**Assignment**
Each record, minus any picture, should be returned exactly as written.

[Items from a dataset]

↓↓↓

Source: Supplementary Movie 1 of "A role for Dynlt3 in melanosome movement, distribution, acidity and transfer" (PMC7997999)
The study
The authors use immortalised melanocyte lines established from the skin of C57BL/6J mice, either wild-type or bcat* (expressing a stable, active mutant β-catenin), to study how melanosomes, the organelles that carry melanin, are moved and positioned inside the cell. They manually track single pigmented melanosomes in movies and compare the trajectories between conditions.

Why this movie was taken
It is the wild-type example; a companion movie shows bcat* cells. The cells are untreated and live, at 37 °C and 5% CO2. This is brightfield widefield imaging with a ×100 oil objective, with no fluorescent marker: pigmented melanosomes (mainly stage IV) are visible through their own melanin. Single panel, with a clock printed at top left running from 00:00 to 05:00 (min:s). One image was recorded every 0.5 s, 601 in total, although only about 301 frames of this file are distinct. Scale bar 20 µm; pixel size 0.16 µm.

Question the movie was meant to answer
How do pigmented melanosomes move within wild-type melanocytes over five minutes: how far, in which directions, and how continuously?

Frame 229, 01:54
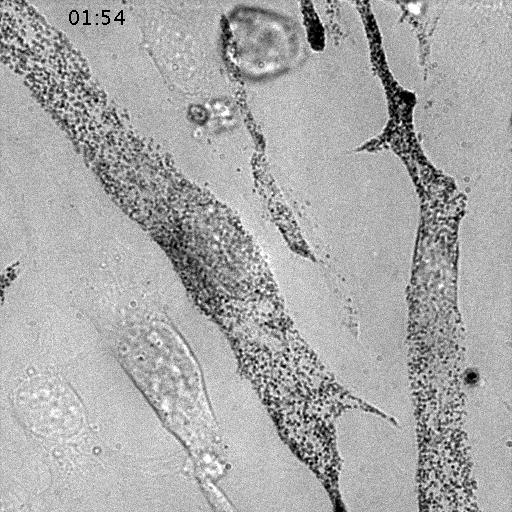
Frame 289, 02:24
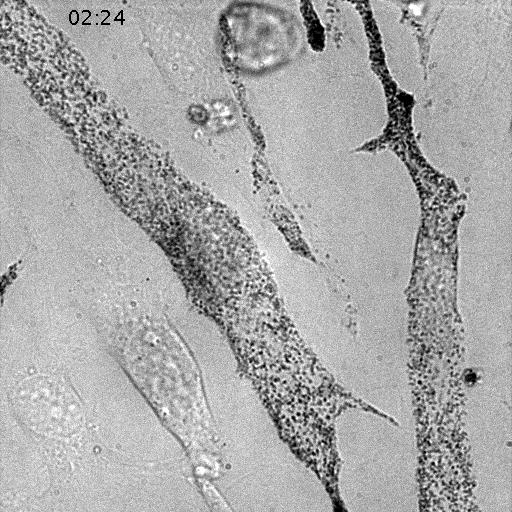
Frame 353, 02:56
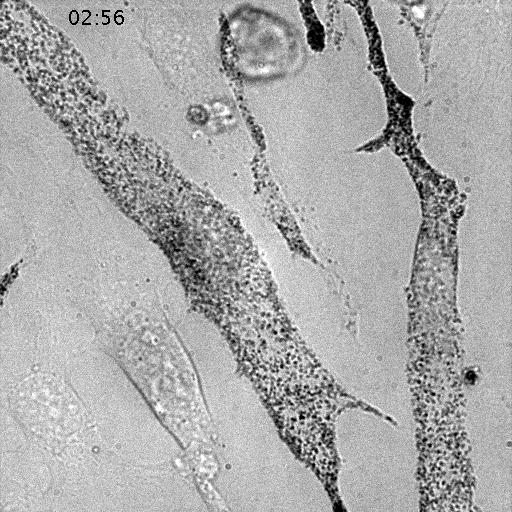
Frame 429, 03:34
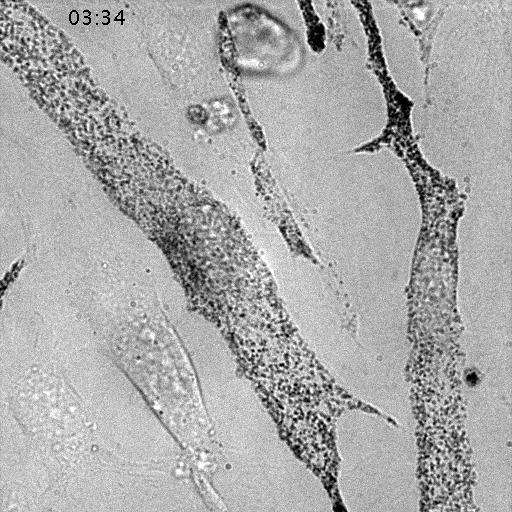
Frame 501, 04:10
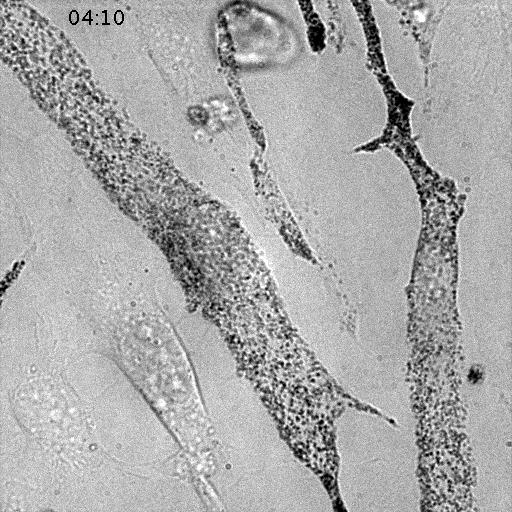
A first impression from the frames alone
A melanosome-poor neck forms within a pigmented process and persists, dividing its cargo into two compartments. Seen: the kink holds granules at first, looks pinched by about 01:54, and from about 03:34 to 05:00 is a thin pale neck in which no dark granule is seen. Pigment ends bluntly on the upstream side and a compact spot forms just below, then loosens. Faint edges still bridge the neck. Established: other melanocyte cultures shed melanosome clusters from dendrites. Inference: this could be an early constriction of a distal packet, a local cortical contraction that filters large organelles, or a thin strand under tension. Because the background treats transport as motor-driven, a geometric gate on cargo would be an extra control.

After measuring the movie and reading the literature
A pigment cell's arm thins and loses pigment
In one arm of one pigment cell, a short bend became about a third narrower and lost most of its pigment within five minutes, but traffic there is too sparse to say whether the bend blocked it.

The question that matters, whether the neck blocks melanosomes, cannot be answered from this movie. I tested it by counting granule crossings at the neck and along the rest of the same process with 12 tracking settings. Distinct granules crossing the neck fell from 4-5 in the first 400 frames to 0-2 in the last 200. That direction suits a gate, but against control lines P is 0.15-0.47 every time. Under the stricter criterion, 10 of 24 control lines also have no late crossing (same settings as), and in all settings one crossing still occurs late at the neck's upper edge. Membrane continuity, cytoskeleton and myosin cannot be tested.

What is seen is one event in one process of one wild-type cell. At a bend, pigment darkness falls from 211 to about 30 by frame 401, and the pigment outline narrows from about 2.3 to 1.3-1.6 um. Pigment increases on both sides and the kink steepens. Drift and splicing are excluded. Focus did change somewhat, and I give that a real share as a rival.

Several measurements weaken the first reader's description. The bend had a pale strip at the start. Weak spots and bridging lines remain to the end, so the neck is neither empty nor severed. Another stretch of the process loses pigment by the same factor. The outline is drawn by pigment itself, so part of the narrowing may simply be lost pigment.

Width gives no clear reason for exclusion. The paper's electron microscopy puts wild-type melanosomes at about 300 nm on average and at most about 660 nm long, under half the outline. One thinner thread in this movie holds granules in single file. A different kind of gap, at a process tip in the single bcat* movie, emptied and refilled, though that is not a matched control.

I favour a local shape change with a few granules moving out to either side, about 55%. The mechanical cause is inferred. A contractile filter, a focus effect and early shedding remain possible. Shedding is disfavoured because about 16 um of process lies beyond the neck and does not round up, while published shed clusters average 4.7 um.

The paper's motility figures, main and supplementary, pool single tracks and do not plot this; the supplement, read in full, does not mention it. What is left as new is a timed description of a single event.

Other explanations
1. Local contraction that filters large organelles (about 15%). For: timing, build-up on both sides, fall in crossings. Against: fall not distinguishable from controls; outline over twice melanosome length. Cytoskeleton inside could still leave less room. No marker.
2. Early constriction of a distal packet to be shed (about 10%). For: clusters are shed from human melanocyte dendrites. Against: about 16 um of process lies beyond the neck against 4.7 um published clusters; no rounding; bridge persists.
3. Neck lifts or twists out of focus (about 15%). For: measured focus change, steeper kink, growing bright rims, weak spots remaining. Against: pigment directly beside it darkens.
4. Two overlapping cells separating (about 5%). For: blunt ends, sideways offset. Against: early crossings, bridging lines.
Chance emptying without any shape change is included in the leading account; the second sparse stretch at y197-203 favours giving it weight.

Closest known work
Nearest opened: PMC7461560, human melanocytes forming and releasing clusters of 4.7 um along dendrites. Same: uneven pigment packets along processes. Differs: no rounded packet or release here. Left as new: only a timed description of one neck thinning and losing pigment.
PMC5133614 (opened): Rho-dependent blebs pinch off with one melanosome each, chick skin; much smaller.
PMC7565476 (review, opened): axons expand then constrict, by myosin II, as large cargo passes; original study not opened. Same idea, other cell, with markers.
PMC5660205 (opened): tension lowers axon diameter through actin, along the whole length.
PMC7997999 (source, opened): slow, paused movement, enough to allow a lasting sparse stretch.
PMC3425493 (opened by keyword, no match).

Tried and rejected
Correction to my first submission: I wrote that zero late crossings was the ordinary value and that none crossed most other lines. By a check, 8 of 19 non-neck lines had none, so it is common but not the majority; a check replaces that argument. I also wrote that no track crosses y150 late; with crossings timed directly, one does.
Spot detection in checks was invalid (differentiated along time with zero smoothing; same 37.9 blank peaks at every threshold). Rewritten frame by frame in a check (about 0.05 false spots per 300 px2). Blank maximum-depth control in a check is contaminated by a branch tip, not used. Gap rows in a check do not separate early from late. Some widths in a check are inflated by noise. Distal-tip motion is not monotonic and not used as evidence of stretching.

↑↑↑

**Result of this task**
Source: Supplementary Movie 1 of "A role for Dynlt3 in melanosome movement, distribution, acidity and transfer" (PMC7997999)
The study
The authors use immortalised melanocyte lines established from the skin of C57BL/6J mice, either wild-type or bcat* (expressing a stable, active mutant β-catenin), to study how melanosomes, the organelles that carry melanin, are moved and positioned inside the cell. They manually track single pigmented melanosomes in movies and compare the trajectories between conditions.

Why this movie was taken
It is the wild-type example; a companion movie shows bcat* cells. The cells are untreated and live, at 37 °C and 5% CO2. This is brightfield widefield imaging with a ×100 oil objective, with no fluorescent marker: pigmented melanosomes (mainly stage IV) are visible through their own melanin. Single panel, with a clock printed at top left running from 00:00 to 05:00 (min:s). One image was recorded every 0.5 s, 601 in total, although only about 301 frames of this file are distinct. Scale bar 20 µm; pixel size 0.16 µm.

Question the movie was meant to answer
How do pigmented melanosomes move within wild-type melanocytes over five minutes: how far, in which directions, and how continuously?

Frame 229, 01:54
Frame 289, 02:24
Frame 353, 02:56
Frame 429, 03:34
Frame 501, 04:10
A first impression from the frames alone
A melanosome-poor neck forms within a pigmented process and persists, dividing its cargo into two compartments. Seen: the kink holds granules at first, looks pinched by about 01:54, and from about 03:34 to 05:00 is a thin pale neck in which no dark granule is seen. Pigment ends bluntly on the upstream side and a compact spot forms just below, then loosens. Faint edges still bridge the neck. Established: other melanocyte cultures shed melanosome clusters from dendrites. Inference: this could be an early constriction of a distal packet, a local cortical contraction that filters large organelles, or a thin strand under tension. Because the background treats transport as motor-driven, a geometric gate on cargo would be an extra control.

After measuring the movie and reading the literature
A pigment cell's arm thins and loses pigment
In one arm of one pigment cell, a short bend became about a third narrower and lost most of its pigment within five minutes, but traffic there is too sparse to say whether the bend blocked it.

The question that matters, whether the neck blocks melanosomes, cannot be answered from this movie. I tested it by counting granule crossings at the neck and along the rest of the same process with 12 tracking settings. Distinct granules crossing the neck fell from 4-5 in the first 400 frames to 0-2 in the last 200. That direction suits a gate, but against control lines P is 0.15-0.47 every time. Under the stricter criterion, 10 of 24 control lines also have no late crossing (same settings as), and in all settings one crossing still occurs late at the neck's upper edge. Membrane continuity, cytoskeleton and myosin cannot be tested.

What is seen is one event in one process of one wild-type cell. At a bend, pigment darkness falls from 211 to about 30 by frame 401, and the pigment outline narrows from about 2.3 to 1.3-1.6 um. Pigment increases on both sides and the kink steepens. Drift and splicing are excluded. Focus did change somewhat, and I give that a real share as a rival.

Several measurements weaken the first reader's description. The bend had a pale strip at the start. Weak spots and bridging lines remain to the end, so the neck is neither empty nor severed. Another stretch of the process loses pigment by the same factor. The outline is drawn by pigment itself, so part of the narrowing may simply be lost pigment.

Width gives no clear reason for exclusion. The paper's electron microscopy puts wild-type melanosomes at about 300 nm on average and at most about 660 nm long, under half the outline. One thinner thread in this movie holds granules in single file. A different kind of gap, at a process tip in the single bcat* movie, emptied and refilled, though that is not a matched control.

I favour a local shape change with a few granules moving out to either side, about 55%. The mechanical cause is inferred. A contractile filter, a focus effect and early shedding remain possible. Shedding is disfavoured because about 16 um of process lies beyond the neck and does not round up, while published shed clusters average 4.7 um.

The paper's motility figures, main and supplementary, pool single tracks and do not plot this; the supplement, read in full, does not mention it. What is left as new is a timed description of a single event.

Other explanations
1. Local contraction that filters large organelles (about 15%). For: timing, build-up on both sides, fall in crossings. Against: fall not distinguishable from controls; outline over twice melanosome length. Cytoskeleton inside could still leave less room. No marker.
2. Early constriction of a distal packet to be shed (about 10%). For: clusters are shed from human melanocyte dendrites. Against: about 16 um of process lies beyond the neck against 4.7 um published clusters; no rounding; bridge persists.
3. Neck lifts or twists out of focus (about 15%). For: measured focus change, steeper kink, growing bright rims, weak spots remaining. Against: pigment directly beside it darkens.
4. Two overlapping cells separating (about 5%). For: blunt ends, sideways offset. Against: early crossings, bridging lines.
Chance emptying without any shape change is included in the leading account; the second sparse stretch at y197-203 favours giving it weight.

Closest known work
Nearest opened: PMC7461560, human melanocytes forming and releasing clusters of 4.7 um along dendrites. Same: uneven pigment packets along processes. Differs: no rounded packet or release here. Left as new: only a timed description of one neck thinning and losing pigment.
PMC5133614 (opened): Rho-dependent blebs pinch off with one melanosome each, chick skin; much smaller.
PMC7565476 (review, opened): axons expand then constrict, by myosin II, as large cargo passes; original study not opened. Same idea, other cell, with markers.
PMC5660205 (opened): tension lowers axon diameter through actin, along the whole length.
PMC7997999 (source, opened): slow, paused movement, enough to allow a lasting sparse stretch.
PMC3425493 (opened by keyword, no match).

Tried and rejected
Correction to my first submission: I wrote that zero late crossings was the ordinary value and that none crossed most other lines. By a check, 8 of 19 non-neck lines had none, so it is common but not the majority; a check replaces that argument. I also wrote that no track crosses y150 late; with crossings timed directly, one does.
Spot detection in checks was invalid (differentiated along time with zero smoothing; same 37.9 blank peaks at every threshold). Rewritten frame by frame in a check (about 0.05 false spots per 300 px2). Blank maximum-depth control in a check is contaminated by a branch tip, not used. Gap rows in a check do not separate early from late. Some widths in a check are inflated by noise. Distal-tip motion is not monotonic and not used as evidence of stretching.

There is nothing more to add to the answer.